> TASK ITEM
Copy, from the data below, each line that has the word "extracellular".

[Collected data]
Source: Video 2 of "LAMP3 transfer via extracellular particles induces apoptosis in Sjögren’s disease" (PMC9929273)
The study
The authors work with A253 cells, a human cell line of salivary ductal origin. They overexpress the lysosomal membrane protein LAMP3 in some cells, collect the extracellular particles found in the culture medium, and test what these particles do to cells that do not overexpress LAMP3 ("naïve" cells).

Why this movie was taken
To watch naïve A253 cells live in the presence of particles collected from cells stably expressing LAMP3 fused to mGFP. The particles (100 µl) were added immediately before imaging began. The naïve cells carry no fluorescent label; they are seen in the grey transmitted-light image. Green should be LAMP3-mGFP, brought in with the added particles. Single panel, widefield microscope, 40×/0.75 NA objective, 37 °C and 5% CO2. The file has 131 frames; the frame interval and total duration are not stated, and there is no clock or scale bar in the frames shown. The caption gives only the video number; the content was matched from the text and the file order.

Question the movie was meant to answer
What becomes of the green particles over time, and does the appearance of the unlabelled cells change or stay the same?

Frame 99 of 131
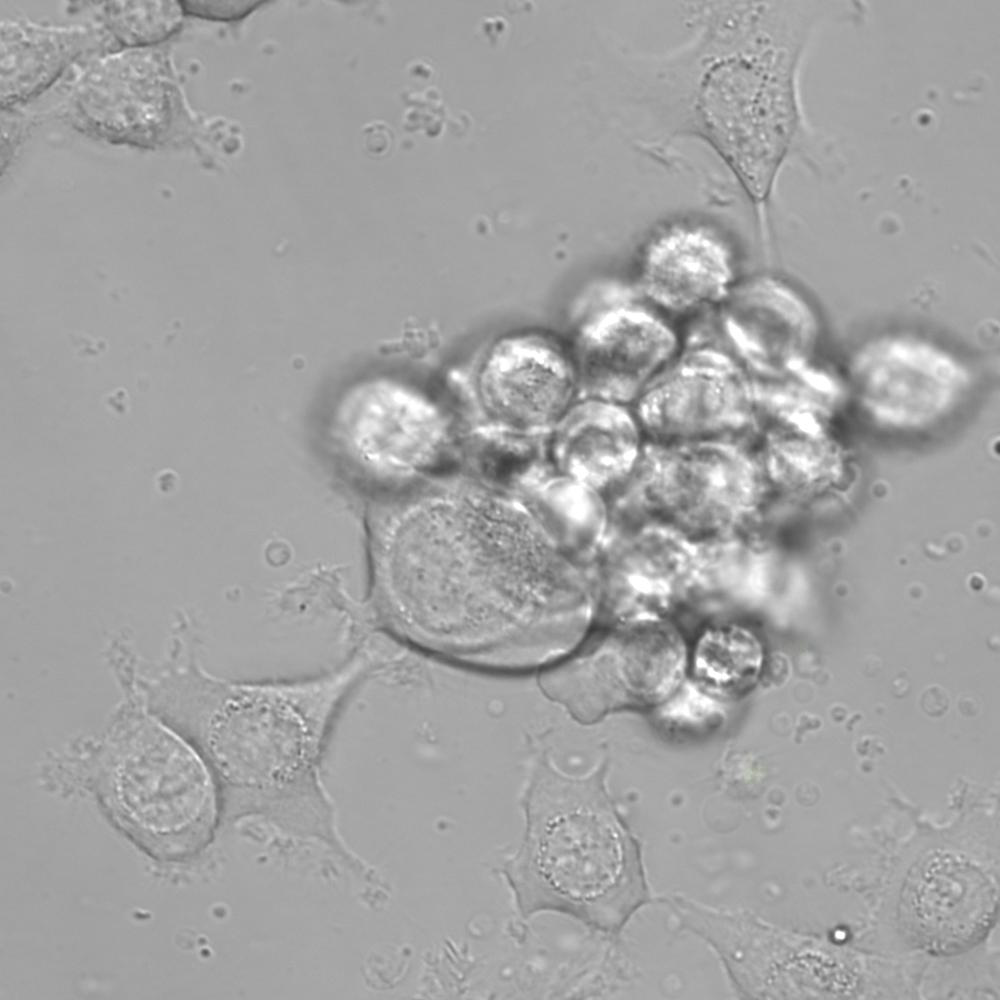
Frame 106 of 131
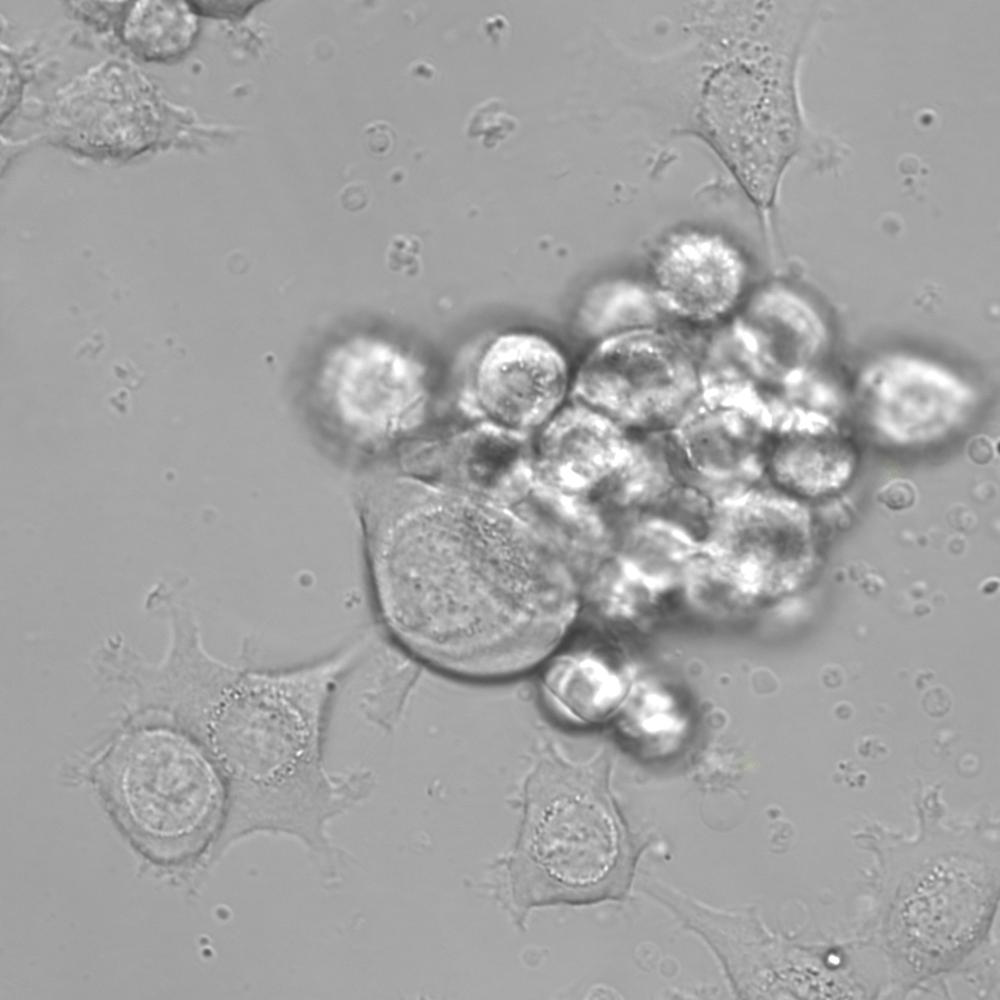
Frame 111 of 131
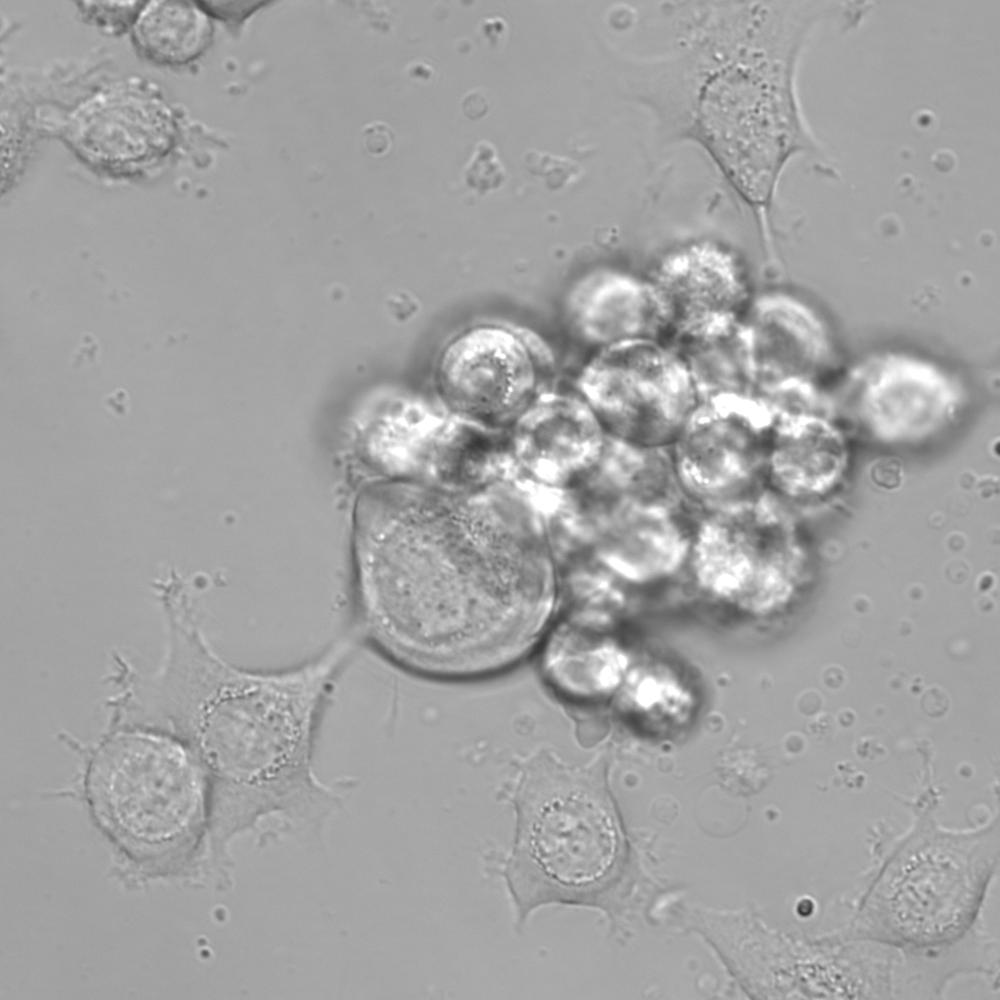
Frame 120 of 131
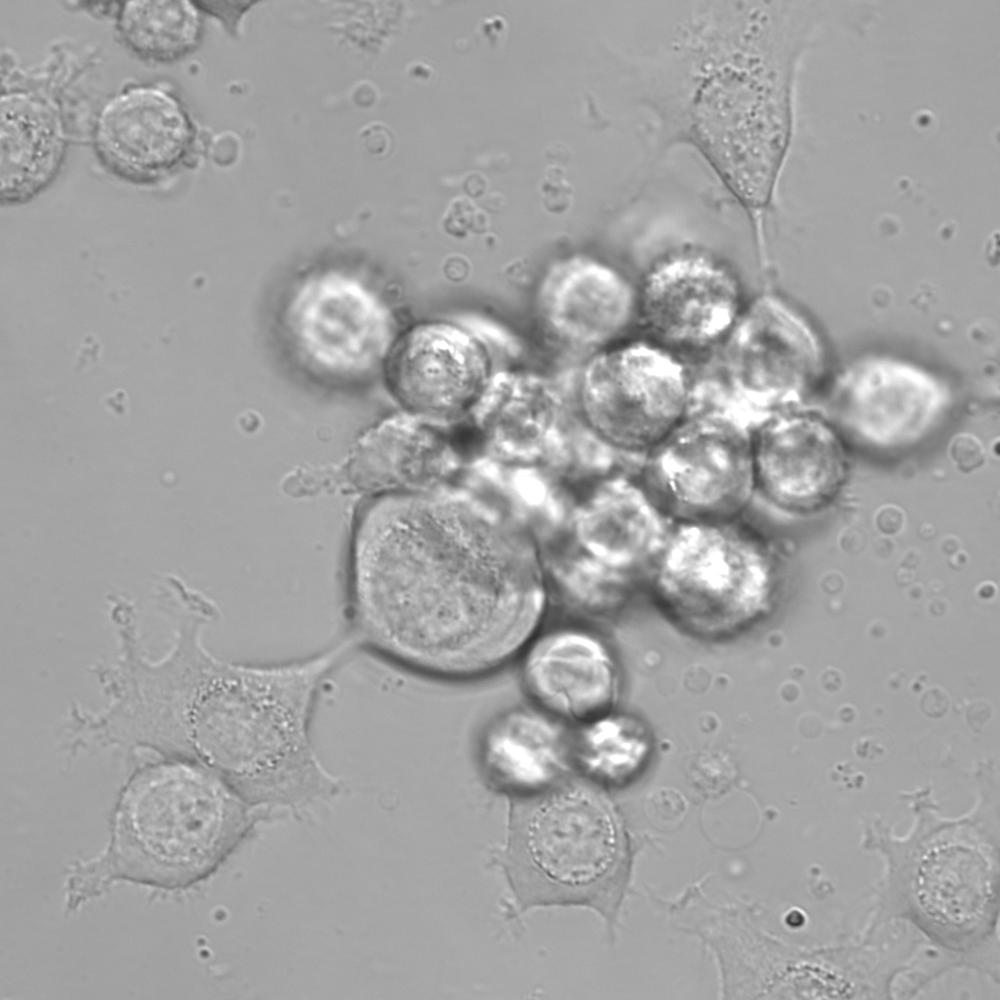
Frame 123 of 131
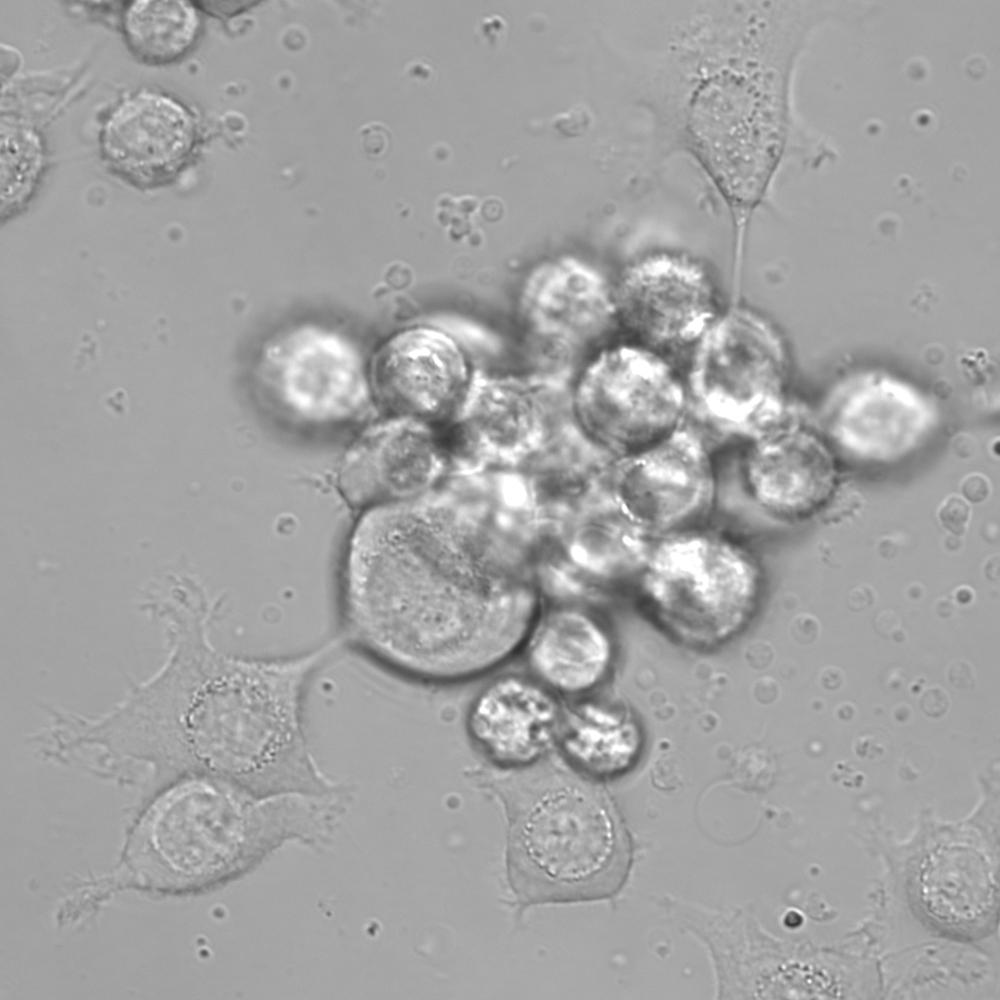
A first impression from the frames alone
Detached cells become matching spheres packed with coarse refractile vesicles. Seen: one sphere filled with coarse, bright and dark vesicles and with no clear nucleus is visible at 99-105. Two lumpy bodies at 120-123 become two similar spheres by 127, and both stay smooth and intact to 131. They look quite different from the blebbing heap on the mound's flank, so there may be two distinct routes of deterioration. Inference: swollen endolysosomes, lipid droplets, vacuolation or a non-lytic dying state. A lysosomal origin would be notable because the added particles carry a lysosomal membrane protein, but no label was detectable by this time and no control is shown.

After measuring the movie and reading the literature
Two loose, coarse-grained cells, probably ordinary dead cells
Two loose cells beside a clump of salivary cells end the movie as smooth-edged balls packed with coarse grains, but at least one such ball was already there about 25 frames earlier, much of the late "change" is a change of focus, and nothing ties the balls to the added particles.

The tests that would decide cause, namely a viability dye, a lysosome or lipid marker and a control-particle movie, cannot be run on this material. What follows concerns two spheres in one movie.

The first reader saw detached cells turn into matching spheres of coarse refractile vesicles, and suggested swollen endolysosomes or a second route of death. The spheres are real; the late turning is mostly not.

> RESPONSE
Source: Video 2 of "LAMP3 transfer via extracellular particles induces apoptosis in Sjögren’s disease" (PMC9929273)
The authors work with A253 cells, a human cell line of salivary ductal origin. They overexpress the lysosomal membrane protein LAMP3 in some cells, collect the extracellular particles found in the culture medium, and test what these particles do to cells that do not overexpress LAMP3 ("naïve" cells).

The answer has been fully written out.